The reliability of the results of a randomized trial depends on the extent to which potential sources of bias have been avoided. A key part of a review is to consider the risk of bias in the results of each of the eligible studies. A useful classification of biases is into selection bias, performance bias, attrition bias, detection bias and reporting bias. In this section we describe each of these biases and introduce seven corresponding domains that are assessed in the Collaboration’s ‘Risk of bias’ tool. These are summarized in Table 8.4.a. We describe the tool for assessing the seven domains in Section 8.5. We provide more detailed consideration of each issue in Sections 8.9 to 8.15.

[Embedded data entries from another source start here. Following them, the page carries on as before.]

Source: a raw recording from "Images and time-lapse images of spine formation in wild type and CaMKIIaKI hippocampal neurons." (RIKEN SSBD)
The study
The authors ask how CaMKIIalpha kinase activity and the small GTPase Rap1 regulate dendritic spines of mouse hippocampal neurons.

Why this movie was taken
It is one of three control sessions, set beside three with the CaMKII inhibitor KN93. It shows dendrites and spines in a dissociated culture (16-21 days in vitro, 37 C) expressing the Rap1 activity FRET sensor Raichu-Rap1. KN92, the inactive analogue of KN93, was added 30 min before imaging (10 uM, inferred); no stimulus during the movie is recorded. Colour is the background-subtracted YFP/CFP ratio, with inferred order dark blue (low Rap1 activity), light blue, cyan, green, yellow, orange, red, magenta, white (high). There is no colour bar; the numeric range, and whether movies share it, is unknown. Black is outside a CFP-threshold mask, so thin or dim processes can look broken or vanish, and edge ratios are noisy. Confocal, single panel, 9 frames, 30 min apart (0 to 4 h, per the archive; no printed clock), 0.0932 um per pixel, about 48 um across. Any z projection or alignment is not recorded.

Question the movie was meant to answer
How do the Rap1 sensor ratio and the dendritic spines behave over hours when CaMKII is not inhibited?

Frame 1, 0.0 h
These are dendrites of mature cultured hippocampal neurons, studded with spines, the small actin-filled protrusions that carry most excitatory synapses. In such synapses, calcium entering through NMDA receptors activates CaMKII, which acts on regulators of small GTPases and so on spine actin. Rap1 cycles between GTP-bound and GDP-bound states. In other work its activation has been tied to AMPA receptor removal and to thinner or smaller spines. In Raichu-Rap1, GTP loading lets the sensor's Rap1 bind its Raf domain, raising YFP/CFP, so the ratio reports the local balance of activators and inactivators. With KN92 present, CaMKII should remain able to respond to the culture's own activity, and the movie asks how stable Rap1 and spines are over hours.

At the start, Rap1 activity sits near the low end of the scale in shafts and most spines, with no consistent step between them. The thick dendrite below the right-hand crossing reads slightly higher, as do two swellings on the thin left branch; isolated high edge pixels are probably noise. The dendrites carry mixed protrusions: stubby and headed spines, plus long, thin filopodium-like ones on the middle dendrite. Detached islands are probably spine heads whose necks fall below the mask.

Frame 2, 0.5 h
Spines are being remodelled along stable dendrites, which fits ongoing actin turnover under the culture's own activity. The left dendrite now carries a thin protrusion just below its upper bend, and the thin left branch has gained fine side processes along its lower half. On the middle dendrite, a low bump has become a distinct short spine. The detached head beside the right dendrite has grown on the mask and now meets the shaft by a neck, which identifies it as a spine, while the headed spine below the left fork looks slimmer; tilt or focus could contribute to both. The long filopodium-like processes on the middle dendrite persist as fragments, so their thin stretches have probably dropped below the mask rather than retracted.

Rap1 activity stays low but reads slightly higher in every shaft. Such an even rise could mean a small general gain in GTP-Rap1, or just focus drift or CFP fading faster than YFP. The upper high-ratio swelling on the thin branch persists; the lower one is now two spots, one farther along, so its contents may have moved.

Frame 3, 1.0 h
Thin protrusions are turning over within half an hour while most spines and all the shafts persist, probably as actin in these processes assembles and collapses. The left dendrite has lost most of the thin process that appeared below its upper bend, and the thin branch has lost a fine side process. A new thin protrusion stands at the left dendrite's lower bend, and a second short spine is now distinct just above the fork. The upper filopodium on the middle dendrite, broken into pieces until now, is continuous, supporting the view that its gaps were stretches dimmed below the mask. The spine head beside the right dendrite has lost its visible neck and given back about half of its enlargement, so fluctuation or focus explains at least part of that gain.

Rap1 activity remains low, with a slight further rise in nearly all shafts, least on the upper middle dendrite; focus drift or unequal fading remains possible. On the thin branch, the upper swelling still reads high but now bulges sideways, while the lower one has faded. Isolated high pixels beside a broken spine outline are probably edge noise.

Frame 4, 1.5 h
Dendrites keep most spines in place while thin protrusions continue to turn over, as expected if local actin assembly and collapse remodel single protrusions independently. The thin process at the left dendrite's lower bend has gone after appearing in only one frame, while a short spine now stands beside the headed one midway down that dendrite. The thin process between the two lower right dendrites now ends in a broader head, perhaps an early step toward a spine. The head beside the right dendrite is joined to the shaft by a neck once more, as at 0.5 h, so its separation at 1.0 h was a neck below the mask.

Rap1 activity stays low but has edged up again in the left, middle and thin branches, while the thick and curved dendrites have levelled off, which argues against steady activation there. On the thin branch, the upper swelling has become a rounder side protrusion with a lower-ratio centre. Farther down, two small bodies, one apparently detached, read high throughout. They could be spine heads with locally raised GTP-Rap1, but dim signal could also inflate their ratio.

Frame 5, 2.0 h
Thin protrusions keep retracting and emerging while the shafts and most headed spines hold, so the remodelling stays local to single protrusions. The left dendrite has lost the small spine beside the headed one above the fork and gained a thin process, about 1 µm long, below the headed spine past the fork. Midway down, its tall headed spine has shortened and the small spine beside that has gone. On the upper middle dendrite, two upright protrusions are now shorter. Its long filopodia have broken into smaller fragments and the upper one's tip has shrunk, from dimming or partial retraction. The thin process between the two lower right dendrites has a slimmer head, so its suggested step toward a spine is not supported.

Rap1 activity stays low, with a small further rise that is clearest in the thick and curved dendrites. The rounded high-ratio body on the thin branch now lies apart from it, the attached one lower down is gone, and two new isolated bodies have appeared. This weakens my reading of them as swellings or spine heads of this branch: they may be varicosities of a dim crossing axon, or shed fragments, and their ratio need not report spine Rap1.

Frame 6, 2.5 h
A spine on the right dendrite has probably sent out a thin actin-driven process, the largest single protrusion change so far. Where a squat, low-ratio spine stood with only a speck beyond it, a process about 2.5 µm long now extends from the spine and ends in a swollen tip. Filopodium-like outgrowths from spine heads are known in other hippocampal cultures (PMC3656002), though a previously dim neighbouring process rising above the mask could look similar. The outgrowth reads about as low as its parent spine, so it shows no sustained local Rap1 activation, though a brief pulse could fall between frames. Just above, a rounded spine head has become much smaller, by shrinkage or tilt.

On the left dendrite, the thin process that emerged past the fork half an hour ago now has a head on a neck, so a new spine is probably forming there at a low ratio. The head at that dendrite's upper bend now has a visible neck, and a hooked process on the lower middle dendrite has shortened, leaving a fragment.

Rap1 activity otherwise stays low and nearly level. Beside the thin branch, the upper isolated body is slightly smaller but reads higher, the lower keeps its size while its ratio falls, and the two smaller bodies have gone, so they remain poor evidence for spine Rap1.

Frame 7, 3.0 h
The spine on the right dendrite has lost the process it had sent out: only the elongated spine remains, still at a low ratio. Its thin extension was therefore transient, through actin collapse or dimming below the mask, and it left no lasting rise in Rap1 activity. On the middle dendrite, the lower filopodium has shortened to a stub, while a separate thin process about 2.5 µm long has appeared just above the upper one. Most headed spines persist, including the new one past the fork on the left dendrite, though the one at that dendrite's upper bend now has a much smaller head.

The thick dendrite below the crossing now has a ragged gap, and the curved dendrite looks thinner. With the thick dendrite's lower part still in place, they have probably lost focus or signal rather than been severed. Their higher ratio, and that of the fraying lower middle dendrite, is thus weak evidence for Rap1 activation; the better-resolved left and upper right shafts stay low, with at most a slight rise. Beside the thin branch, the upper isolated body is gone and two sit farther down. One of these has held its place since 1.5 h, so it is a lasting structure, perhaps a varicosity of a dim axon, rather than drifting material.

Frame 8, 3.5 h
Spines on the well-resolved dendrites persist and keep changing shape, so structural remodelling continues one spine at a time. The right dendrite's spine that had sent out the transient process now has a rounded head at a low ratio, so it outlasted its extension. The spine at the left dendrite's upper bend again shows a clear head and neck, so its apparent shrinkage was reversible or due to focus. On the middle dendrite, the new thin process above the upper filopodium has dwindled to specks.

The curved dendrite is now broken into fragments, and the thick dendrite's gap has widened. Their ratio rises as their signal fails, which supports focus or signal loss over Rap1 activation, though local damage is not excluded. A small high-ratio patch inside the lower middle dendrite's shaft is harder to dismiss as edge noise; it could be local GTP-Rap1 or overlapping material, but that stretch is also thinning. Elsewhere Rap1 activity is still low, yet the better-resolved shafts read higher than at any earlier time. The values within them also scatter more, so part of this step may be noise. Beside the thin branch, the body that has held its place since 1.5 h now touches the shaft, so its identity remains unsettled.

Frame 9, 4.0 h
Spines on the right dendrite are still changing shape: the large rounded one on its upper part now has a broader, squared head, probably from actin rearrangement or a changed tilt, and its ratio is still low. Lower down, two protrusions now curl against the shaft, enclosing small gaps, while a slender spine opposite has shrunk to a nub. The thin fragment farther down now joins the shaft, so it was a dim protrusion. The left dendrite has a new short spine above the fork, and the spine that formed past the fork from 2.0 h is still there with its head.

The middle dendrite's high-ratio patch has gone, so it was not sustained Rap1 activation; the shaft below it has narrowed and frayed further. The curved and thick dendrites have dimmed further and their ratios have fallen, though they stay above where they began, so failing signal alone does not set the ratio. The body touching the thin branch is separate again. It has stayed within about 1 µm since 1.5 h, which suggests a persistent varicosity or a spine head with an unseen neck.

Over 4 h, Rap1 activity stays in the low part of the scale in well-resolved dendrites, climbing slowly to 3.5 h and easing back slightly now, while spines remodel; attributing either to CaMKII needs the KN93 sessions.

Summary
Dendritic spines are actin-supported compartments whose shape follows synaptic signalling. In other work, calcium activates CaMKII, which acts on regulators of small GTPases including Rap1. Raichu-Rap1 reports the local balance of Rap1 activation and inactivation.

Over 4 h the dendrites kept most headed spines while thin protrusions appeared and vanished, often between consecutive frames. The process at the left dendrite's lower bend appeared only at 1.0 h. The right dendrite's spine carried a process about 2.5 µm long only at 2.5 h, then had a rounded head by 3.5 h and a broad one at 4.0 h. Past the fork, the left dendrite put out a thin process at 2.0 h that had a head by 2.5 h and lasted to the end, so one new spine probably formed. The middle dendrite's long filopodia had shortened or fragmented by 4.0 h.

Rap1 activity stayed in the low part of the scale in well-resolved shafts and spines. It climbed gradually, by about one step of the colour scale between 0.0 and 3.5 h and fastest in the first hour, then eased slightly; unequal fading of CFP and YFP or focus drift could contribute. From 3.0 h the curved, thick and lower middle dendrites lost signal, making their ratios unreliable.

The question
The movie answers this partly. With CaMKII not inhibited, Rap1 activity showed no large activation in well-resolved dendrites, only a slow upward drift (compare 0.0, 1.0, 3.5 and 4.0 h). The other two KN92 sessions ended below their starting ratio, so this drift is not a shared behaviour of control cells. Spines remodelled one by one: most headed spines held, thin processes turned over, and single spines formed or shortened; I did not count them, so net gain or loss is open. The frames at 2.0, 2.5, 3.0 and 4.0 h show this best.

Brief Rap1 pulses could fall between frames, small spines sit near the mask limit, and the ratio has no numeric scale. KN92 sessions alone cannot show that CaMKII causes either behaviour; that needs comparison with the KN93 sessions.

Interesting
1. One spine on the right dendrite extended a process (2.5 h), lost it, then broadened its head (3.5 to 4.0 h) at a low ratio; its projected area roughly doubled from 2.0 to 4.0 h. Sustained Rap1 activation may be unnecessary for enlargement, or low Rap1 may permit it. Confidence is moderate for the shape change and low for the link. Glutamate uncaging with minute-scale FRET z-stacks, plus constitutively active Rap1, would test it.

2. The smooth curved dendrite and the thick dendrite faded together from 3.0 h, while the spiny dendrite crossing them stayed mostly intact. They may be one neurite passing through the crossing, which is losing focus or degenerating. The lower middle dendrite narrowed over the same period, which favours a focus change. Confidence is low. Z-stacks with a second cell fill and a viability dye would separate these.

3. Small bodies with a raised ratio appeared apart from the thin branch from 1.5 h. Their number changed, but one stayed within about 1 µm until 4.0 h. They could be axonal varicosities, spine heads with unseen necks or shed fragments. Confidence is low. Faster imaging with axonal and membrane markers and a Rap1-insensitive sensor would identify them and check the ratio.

Selection bias refers to systematic differences between baseline characteristics of the groups that are compared. The unique strength of randomization is that, if successfully accomplished, it prevents selection bias in allocating interventions to participants. Its success in this respect depends on fulfilling several interrelated processes. A rule for allocating interventions to participants must be specified, based on some chance (random) process. We call this sequence generation. Furthermore, steps must be taken to secure strict implementation of that schedule of random assignments by preventing foreknowledge of the forthcoming allocations. This process if often termed allocation concealment, although could more accurately be described as allocation sequence concealment. Thus, one suitable method for assigning interventions would be to use a simple random (and therefore unpredictable) sequence, and to conceal the upcoming allocations from those involved in enrolment into the trial.
For all potential sources of bias, it is important to consider the likely magnitude and the likely direction of the bias. For example, if all methodological limitations of studies were expected to bias the results towards a lack of effect, and the evidence indicates that the intervention is effective, then it may be concluded that the intervention is effective even in the presence of these potential biases.
Performance bias refers to systematic differences between groups in the care that is provided, or in exposure to factors other than the interventions of interest. . After enrolment into the study, blinding (or masking) of study participants and personnel may reduce the risk that knowledge of which intervention was received, rather than the intervention itself, affects outcomes. Effective blinding can also ensure that the compared groups receive a similar amount of attention, ancillary treatment and diagnostic investigations. Blinding is not always possible, however. For example, it is usually impossible to blind people to whether or not major surgery has been undertaken.
Detection bias refers to systematic differences between groups in how outcomes are determined. Blinding (or masking) of outcome assessors may reduce the risk that knowledge of which intervention was received, rather than the intervention itself, affects outcome measurement. Blinding of outcome assessors can be especially important for assessment of subjective outcomes, such as degree of postoperative pain.
Attrition bias refers to systematic differences between groups in withdrawals from a study. Withdrawals from the study lead to incomplete outcome data. There are two reasons for withdrawals or incomplete outcome data in clinical trials. Exclusions refer to situations in which some participants are omitted from reports of analyses, despite outcome data being available to the trialists. Attrition refers to situations in which outcome data are not available.
Reporting bias refers to systematic differences between reported and unreported findings. Within a published report those analyses with statistically significant differences between intervention groups are more likely to be reported than non-significant differences. This sort of ‘within-study publication bias’ is usually known as outcome reporting bias or selective reporting bias, and may be one of the most substantial biases affecting results from individual studies (Chan 2005).
In addition there are other sources of bias that are relevant only in certain circumstances. These relate mainly to particular trial designs (e.g. carry-over in cross-over trials and recruitment bias in cluster-randomized trials); some can be found across a broad spectrum of trials, but only for specific circumstances (e.g. contamination, whereby the experimental and control interventions get ‘mixed’, for example if participants pool their drugs); and there may be sources of bias that are only found in a particular clinical setting.